L'Explication Prémisse
Cet article protège les salariés « mandatés » (c.-à-d. ceux qui exercent un mandat représentatif prévu par les articles cités) lorsqu'ils sont en contrat à durée déterminée (CDD). Il interdit à l'employeur de rompre le CDD avant le terme pour faute grave ou pour inaptitude constatée par le médecin du travail, ou de décider à l'arrivée du terme de ne pas renouveler un CDD comportant une clause de renouvellement, sans avoir au préalable obtenu l'autorisation de l'inspecteur du travail. Autrement dit, l'employeur doit demander et obtenir l'accord de l'inspection du travail avant de prononcer ces ruptures particulières pour un salarié protégé.

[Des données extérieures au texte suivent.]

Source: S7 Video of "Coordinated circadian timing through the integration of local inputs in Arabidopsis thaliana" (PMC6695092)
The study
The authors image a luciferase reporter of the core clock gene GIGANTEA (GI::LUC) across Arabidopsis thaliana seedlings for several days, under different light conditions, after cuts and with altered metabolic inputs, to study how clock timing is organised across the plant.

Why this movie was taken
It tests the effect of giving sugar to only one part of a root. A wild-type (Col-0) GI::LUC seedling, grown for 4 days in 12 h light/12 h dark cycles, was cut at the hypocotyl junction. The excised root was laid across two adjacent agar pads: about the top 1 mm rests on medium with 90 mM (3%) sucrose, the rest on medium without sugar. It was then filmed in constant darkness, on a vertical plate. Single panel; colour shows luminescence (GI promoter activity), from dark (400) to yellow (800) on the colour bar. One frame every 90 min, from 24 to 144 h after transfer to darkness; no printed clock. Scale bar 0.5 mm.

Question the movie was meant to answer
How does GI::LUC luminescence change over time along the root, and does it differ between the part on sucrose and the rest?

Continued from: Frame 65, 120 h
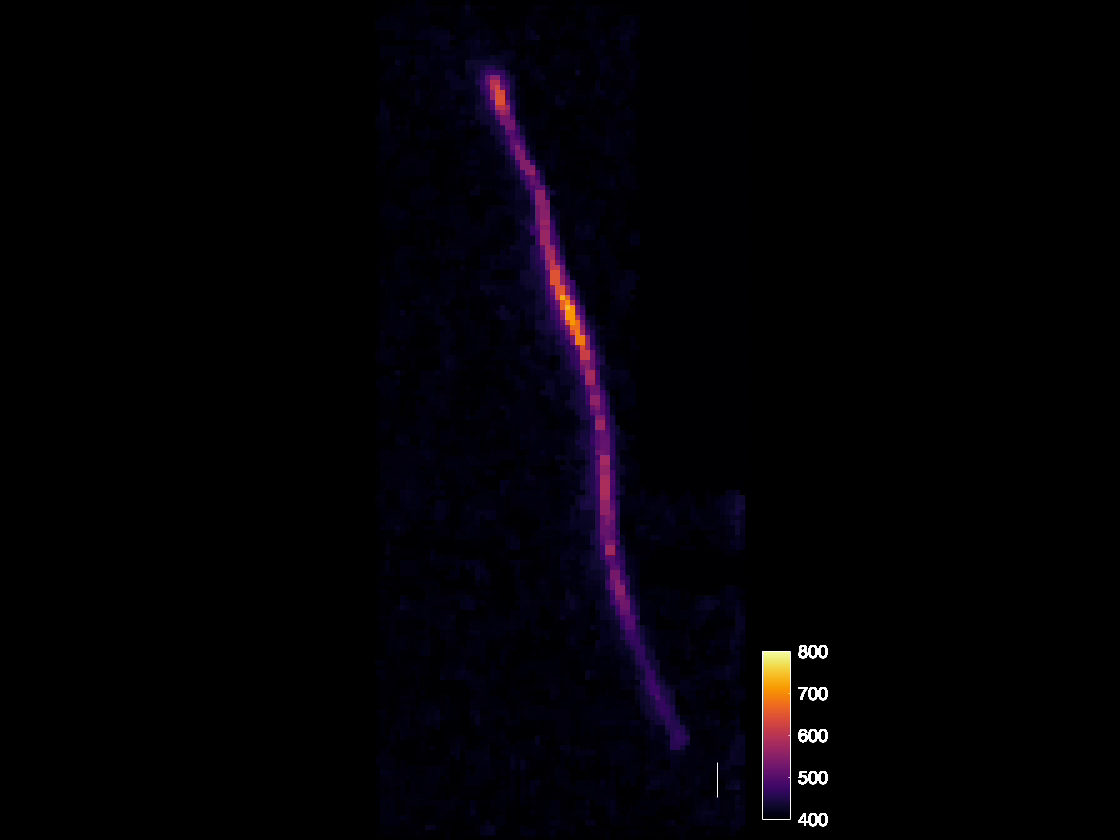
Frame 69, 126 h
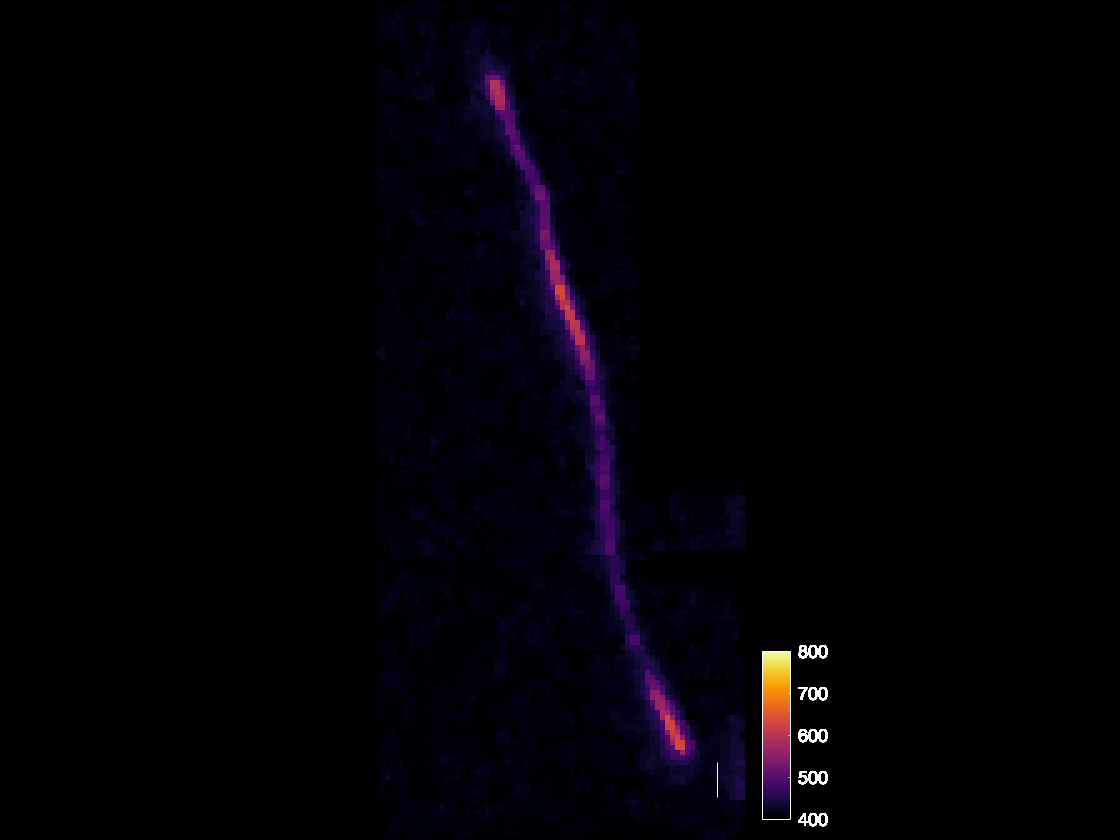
The clocks at the root tip are leaving their trough and starting a fifth GI rise while every other region is still in evening repression. Reporter activity turns up from about 450 at 120–122 h, first in the extreme tip at 123 h, then over the last 0.5 mm and almost 1 mm by 126 h, where it reaches about 640. The tip advances less than 0.2 mm, so growth cannot explain this shootward spread. Sequential release from repression, perhaps tuned by coupling between neighbours, is more likely.

The tip's troughs at about 72–73, 96–97 and 120 h suggest a cycle of about 24 h, although new cells keep entering this region. Tissue just shootward keeps falling to about 450–500, and the mid-root fades from about 730 to 630.

The sugar-fed end eases to about 600 without a clear upturn. Its lag behind the tip, some four hours at the last two troughs, now reaches at least 5 h, so its cycle is at most slightly longer than the tip's.

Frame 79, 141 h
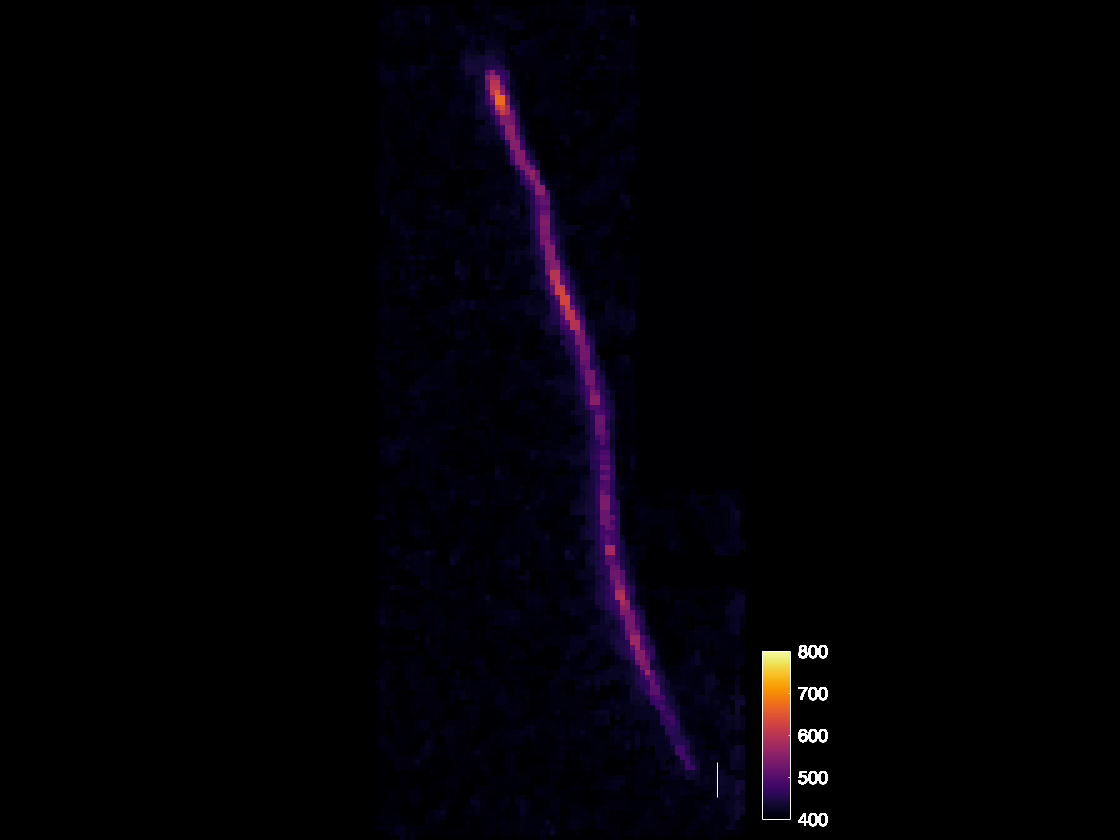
The fifth GI cycle runs shootward through the lower root as a phase sequence, with tip cells completing a whole peak while the mid-root passes its trough. Near-tip tissue crests at about 130 h near 800, then falls to 450–500 by 141 h, probably as evening repression returns. The strongest lower-root expression meanwhile moves shootward by almost 2 mm, at roughly 0.2 mm per hour, to a weaker zone, at 550–600, about 2.5–3 mm behind the tip. The tip grows only about 0.2 mm, so growth cannot carry the wave. Its crest comes about 22–23 h after the last, close to the 24 h between troughs. Smeared phases or weaker clocks could lower the crest shootward.

The sugar-fed end turns upward near 126–128 h, some 6 h after the tip, and stays high, at about 750–800, from 130 to 138 h before easing. Unfed cells near the boundary turn upward later, at about 128–131 h, and are still near their low crest at 141 h. The fed end also leads the mid-root, which bottoms near 133–135 h at about 540 and rebounds in place to 640. That trough comes about 26–27 h after its last, again arguing against a 28–30 h cycle. Sucrose thus seems to keep local cells ahead of both, with a strong output, without making them the root's earliest clocks.

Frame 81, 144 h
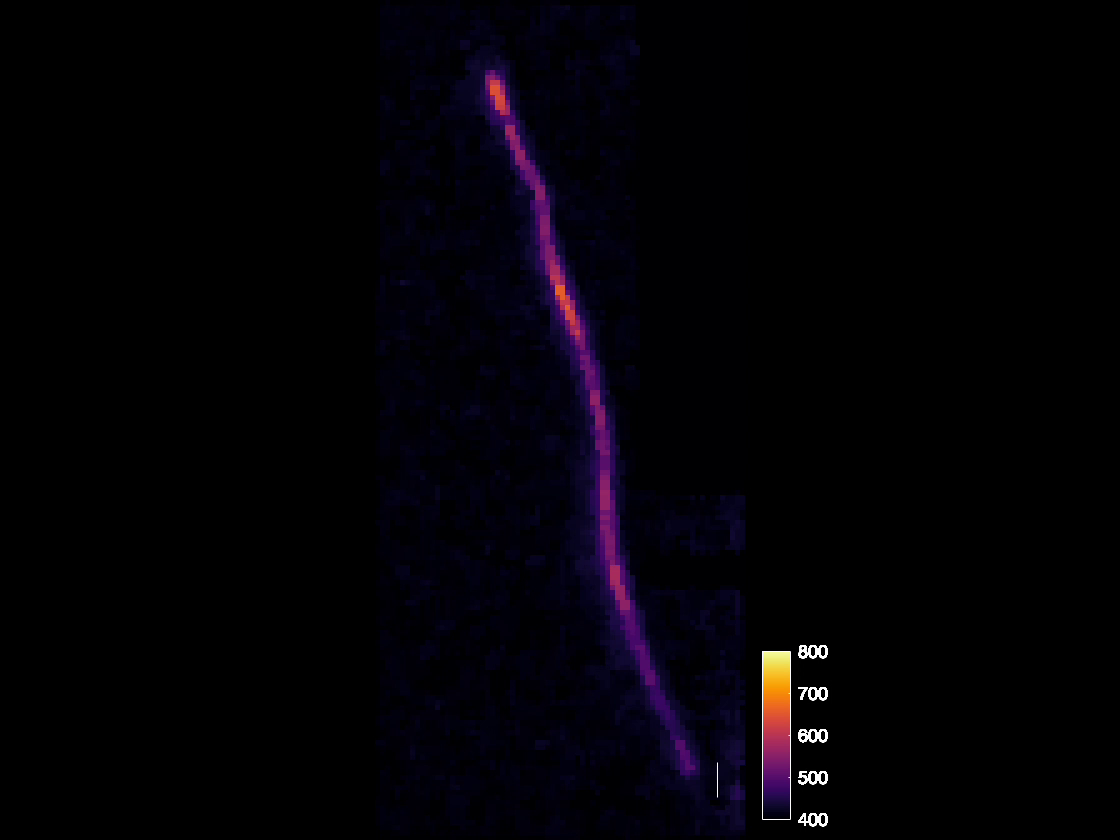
The clocks finish the movie running as separate phase zones, with fed cells entering repression while mid-root cells are still switching GI on. GI::LUC at the sugar-fed end eases from about 670–700 to 640, while the mid-root core, 3.3 mm from the cut, edges up in place from about 640 to 660. In the lower root, tissue 1.5–2.5 mm behind the tip drops from 550–600 to about 500, leaving the strongest expression near 3 mm. The fifth wave is thus still moving shootward, while the tip grows less than 0.1 mm. The tip stays near its trough; a faint brightening to about 500 is too small to call a sixth rise, although one is due near 144 h.

Over five days, the fed end moves from trailing its neighbours to leading them, yet the unfed tip remains the earliest tissue from the second cycle on, with a cycle as short. A companion root given mannitol loses most of its rhythm's height at the treated end and does not gain this late lead, so sucrose itself, rather than wounding or osmotic stress, probably sustains and speeds the local clock; with one root of each kind, that remains provisional.

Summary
This excised root behaves as a chain of local clocks, each repressing and releasing *GI* without light or shoot. From other work, CCA1/LHY repress *GI* around dawn and the evening complex at night. The clocks start broadly together: most of the root rises from 24 to 32 h, and the tip crests at 33–34 h. From about 50 h they separate into zones. Tissue near the tip is earliest, cresting near 58, 85, 107 and 130 h, about 24 h apart, and in later cycles each crest then passes shootward. The sugar-fed end crests near 38, 60, 87 and 110 h, then plateaus at 130–138 h. The mid-root, about 3.3 mm from the cut, is latest: it leaves saturation near 44, 70 and 99 h, crests at 115–117 h and cycles in about 27 h. By 102–107 h, tip and mid-root run nearly opposite. Rhythms persist to 144 h, while the root roughly doubles in length. Coupling could shape these waves, but staggered independent clocks could too. A tip-first wave also appears in an uncut seedling in darkness, so it needs neither cutting nor local sugar.

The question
Yes, but the difference builds slowly. GI::LUC oscillates along the whole root. The fed end trails its unfed neighbours in cycle one, crests within about an hour of them in cycles two and three (60–61 and 87–88 h), then leads by four to five hours (110 against 114 h) and by more in cycle five. Its troughs lead by about 2, 3, 4 and 6–7 h. Its cycle is thus about 24–25 h against 26–27 h beside it, which suggests a shorter local period rather than one early shift. The fed end also keeps its amplitude, while adjacent cells fall to a weak rhythm of about 490–580. The companion movie with mannitol at the same place is a cut, osmotic control. Its treated end crests at similar times to 87 h, but then weakens and crests near 115 h. Sucrose therefore probably sustains and speeds the clock locally, mostly within the first 0.5 mm. It does not make these cells earlier than the tip. One root of each kind leaves this provisional.

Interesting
1. Growth and rhythm separate at the tip. This root gains about 5 mm, whereas the mannitol root gains 0.2 mm at most, yet both tips crest at nearly the same hours. Sugar carried from the fed end may fuel growth while the tip clock runs without it. Fairly sure of the difference between these two roots, less of the cause; trace labelled sucrose, and repeat with a phloem-loading mutant.

2. The late mid-root zone does not depend on sugar. The mannitol root has a similarly bright zone, slow to fade, also about 3.3 mm from the cut. It may be tissue of a particular age, formed before cutting. Moderately sure; cut roots at different heights, and see whether the zone keeps its distance from the cut or its age.

3. A fixed patch about 2 mm behind the tip exceeds 800 at 81–87 h, then fades as growth leaves it behind. It might mark an early lateral root site. Low confidence, as no lateral root is visible; combine GI::LUC with a DR5 reporter and follow for longer.

Une entreprise embauche en CDD de 12 mois une salariée qui est également titulaire d'un mandat de représentante syndicale. Au 8e mois, l'employeur constate un comportement qu'il qualifie de faute grave et envisage de rompre le CDD avant le terme. Avant de licencier, il doit saisir l'inspecteur du travail en exposant les faits et les preuves et demander l'autorisation de rompre le contrat. De même, si le contrat contient une clause de renouvellement et que l'employeur, à l'échéance, décide de ne pas exercer cette clause à l'encontre de la salariée mandatée, il doit demander l'autorisation de l'inspecteur. Sans cette autorisation, la rupture est contestable et le salarié peut saisir les juridictions pour obtenir réparation voire sa réintégration.
- Champ d'application : concerne les salariés « mandatés » visés aux articles L.2232-23-1 et L.2232-26, et uniquement les contrats à durée déterminée (CDD).
- Cas visés : rupture du CDD avant terme pour faute grave ou pour inaptitude constatée par le médecin du travail ; ou non-renouvellement à l'échéance lorsque le contrat comporte une clause de renouvellement.
- Autorisation préalable obligatoire : l'employeur ne peut engager la rupture dans ces hypothèses qu'après avoir obtenu l'autorisation de l'inspecteur du travail.
- But : protèger l'exercice du mandat représentatif en soumettant certaines ruptures à un contrôle préalable de l'administration du travail.
- Conséquences d'une absence d'autorisation : la rupture prononcée sans l'autorisation requise est contestable devant le juge ; le salarié peut demander réparation (dommages-intérêts) et, selon les circonstances, la réintégration ou l'annulation de la rupture.
- Procédure : l'employeur doit saisir l'inspecteur du travail en justifiant les motifs (éléments factuels, certificats médicaux pour inaptitude, etc.) et attendre la décision avant de procéder.
- Limitation : la protection visée ici est spécifique au CDD du salarié mandaté et ne vaut pas de façon automatique pour tous types de contrats ou de salariés non mandatés.